> PROBLEM
Repeat exactly, and only, the lines of the entries below from the one with "Question the movie was meant to answer" through the one with "Frame 69, 034:00:00", both ends included.

====

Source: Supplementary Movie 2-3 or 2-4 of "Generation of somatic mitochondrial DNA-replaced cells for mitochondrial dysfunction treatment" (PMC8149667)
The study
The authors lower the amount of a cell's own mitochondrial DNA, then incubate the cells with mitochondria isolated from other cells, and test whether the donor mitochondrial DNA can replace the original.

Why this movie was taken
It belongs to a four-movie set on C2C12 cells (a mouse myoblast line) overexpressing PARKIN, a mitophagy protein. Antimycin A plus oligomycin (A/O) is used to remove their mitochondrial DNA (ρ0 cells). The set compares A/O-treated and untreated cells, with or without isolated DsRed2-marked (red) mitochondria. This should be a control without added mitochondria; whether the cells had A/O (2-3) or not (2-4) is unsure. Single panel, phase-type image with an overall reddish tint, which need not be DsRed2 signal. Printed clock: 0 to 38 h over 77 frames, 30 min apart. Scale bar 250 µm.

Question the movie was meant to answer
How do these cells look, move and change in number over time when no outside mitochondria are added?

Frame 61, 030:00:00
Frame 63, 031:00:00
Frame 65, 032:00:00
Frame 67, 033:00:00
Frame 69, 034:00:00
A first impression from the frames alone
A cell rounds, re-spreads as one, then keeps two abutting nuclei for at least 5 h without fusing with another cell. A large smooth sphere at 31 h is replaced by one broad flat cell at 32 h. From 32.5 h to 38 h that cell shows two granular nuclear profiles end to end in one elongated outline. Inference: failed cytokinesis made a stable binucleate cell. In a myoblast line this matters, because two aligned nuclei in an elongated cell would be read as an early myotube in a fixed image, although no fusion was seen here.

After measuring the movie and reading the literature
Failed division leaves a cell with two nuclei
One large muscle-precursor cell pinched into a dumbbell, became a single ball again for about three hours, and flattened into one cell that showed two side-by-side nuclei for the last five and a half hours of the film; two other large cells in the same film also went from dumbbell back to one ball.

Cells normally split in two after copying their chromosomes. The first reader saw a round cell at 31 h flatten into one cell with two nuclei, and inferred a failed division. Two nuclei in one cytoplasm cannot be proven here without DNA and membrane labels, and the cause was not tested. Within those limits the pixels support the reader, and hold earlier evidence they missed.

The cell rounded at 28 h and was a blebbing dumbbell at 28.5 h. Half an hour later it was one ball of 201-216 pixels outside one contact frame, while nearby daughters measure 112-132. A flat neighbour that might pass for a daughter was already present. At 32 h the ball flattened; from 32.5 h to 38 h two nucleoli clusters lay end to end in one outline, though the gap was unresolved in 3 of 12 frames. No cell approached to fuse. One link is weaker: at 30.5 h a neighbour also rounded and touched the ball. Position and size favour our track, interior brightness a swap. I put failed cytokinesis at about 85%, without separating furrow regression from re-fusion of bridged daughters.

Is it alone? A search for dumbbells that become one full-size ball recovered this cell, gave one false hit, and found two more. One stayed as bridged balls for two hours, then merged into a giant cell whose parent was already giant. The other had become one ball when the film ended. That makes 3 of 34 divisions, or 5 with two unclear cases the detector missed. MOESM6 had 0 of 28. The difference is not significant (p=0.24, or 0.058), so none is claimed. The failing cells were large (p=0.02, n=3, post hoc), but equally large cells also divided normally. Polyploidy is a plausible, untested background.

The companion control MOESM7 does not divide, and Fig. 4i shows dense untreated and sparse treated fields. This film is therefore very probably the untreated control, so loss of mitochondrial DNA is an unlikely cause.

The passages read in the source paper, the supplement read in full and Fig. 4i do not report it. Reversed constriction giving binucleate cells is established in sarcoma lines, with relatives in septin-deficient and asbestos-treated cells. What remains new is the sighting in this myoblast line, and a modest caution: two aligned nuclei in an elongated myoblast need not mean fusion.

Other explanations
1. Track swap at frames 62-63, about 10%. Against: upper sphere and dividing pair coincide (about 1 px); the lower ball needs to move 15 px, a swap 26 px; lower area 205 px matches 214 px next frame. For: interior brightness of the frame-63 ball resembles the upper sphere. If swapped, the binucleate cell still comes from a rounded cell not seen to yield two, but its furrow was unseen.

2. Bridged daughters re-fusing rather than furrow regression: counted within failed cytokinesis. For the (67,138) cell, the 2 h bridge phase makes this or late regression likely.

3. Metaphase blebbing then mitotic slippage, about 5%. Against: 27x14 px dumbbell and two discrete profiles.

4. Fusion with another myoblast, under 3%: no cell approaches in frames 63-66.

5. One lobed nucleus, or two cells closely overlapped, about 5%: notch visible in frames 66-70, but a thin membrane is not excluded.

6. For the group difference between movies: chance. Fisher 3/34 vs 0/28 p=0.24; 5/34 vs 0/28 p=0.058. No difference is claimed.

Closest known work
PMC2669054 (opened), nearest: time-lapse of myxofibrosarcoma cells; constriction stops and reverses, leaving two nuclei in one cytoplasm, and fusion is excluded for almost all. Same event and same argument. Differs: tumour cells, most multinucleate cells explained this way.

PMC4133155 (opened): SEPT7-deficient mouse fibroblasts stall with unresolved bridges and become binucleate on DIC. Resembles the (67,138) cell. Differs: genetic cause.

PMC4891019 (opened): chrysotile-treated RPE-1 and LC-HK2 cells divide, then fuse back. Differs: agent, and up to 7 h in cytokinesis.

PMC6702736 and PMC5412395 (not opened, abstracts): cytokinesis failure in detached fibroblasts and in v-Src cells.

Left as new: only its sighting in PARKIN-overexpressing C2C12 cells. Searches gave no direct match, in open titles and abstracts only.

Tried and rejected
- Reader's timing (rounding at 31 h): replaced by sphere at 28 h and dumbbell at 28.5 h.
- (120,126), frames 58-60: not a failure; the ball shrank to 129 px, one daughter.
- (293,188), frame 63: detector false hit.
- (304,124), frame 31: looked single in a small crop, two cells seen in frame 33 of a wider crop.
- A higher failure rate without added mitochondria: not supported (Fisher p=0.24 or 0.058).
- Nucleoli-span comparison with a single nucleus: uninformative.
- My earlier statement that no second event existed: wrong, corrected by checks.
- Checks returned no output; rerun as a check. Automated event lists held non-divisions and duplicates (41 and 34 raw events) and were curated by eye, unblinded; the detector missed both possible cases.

====

> FINISHED EXERCISE
Question the movie was meant to answer
How do these cells look, move and change in number over time when no outside mitochondria are added?

Frame 61, 030:00:00
Frame 63, 031:00:00
Frame 65, 032:00:00
Frame 67, 033:00:00
Frame 69, 034:00:00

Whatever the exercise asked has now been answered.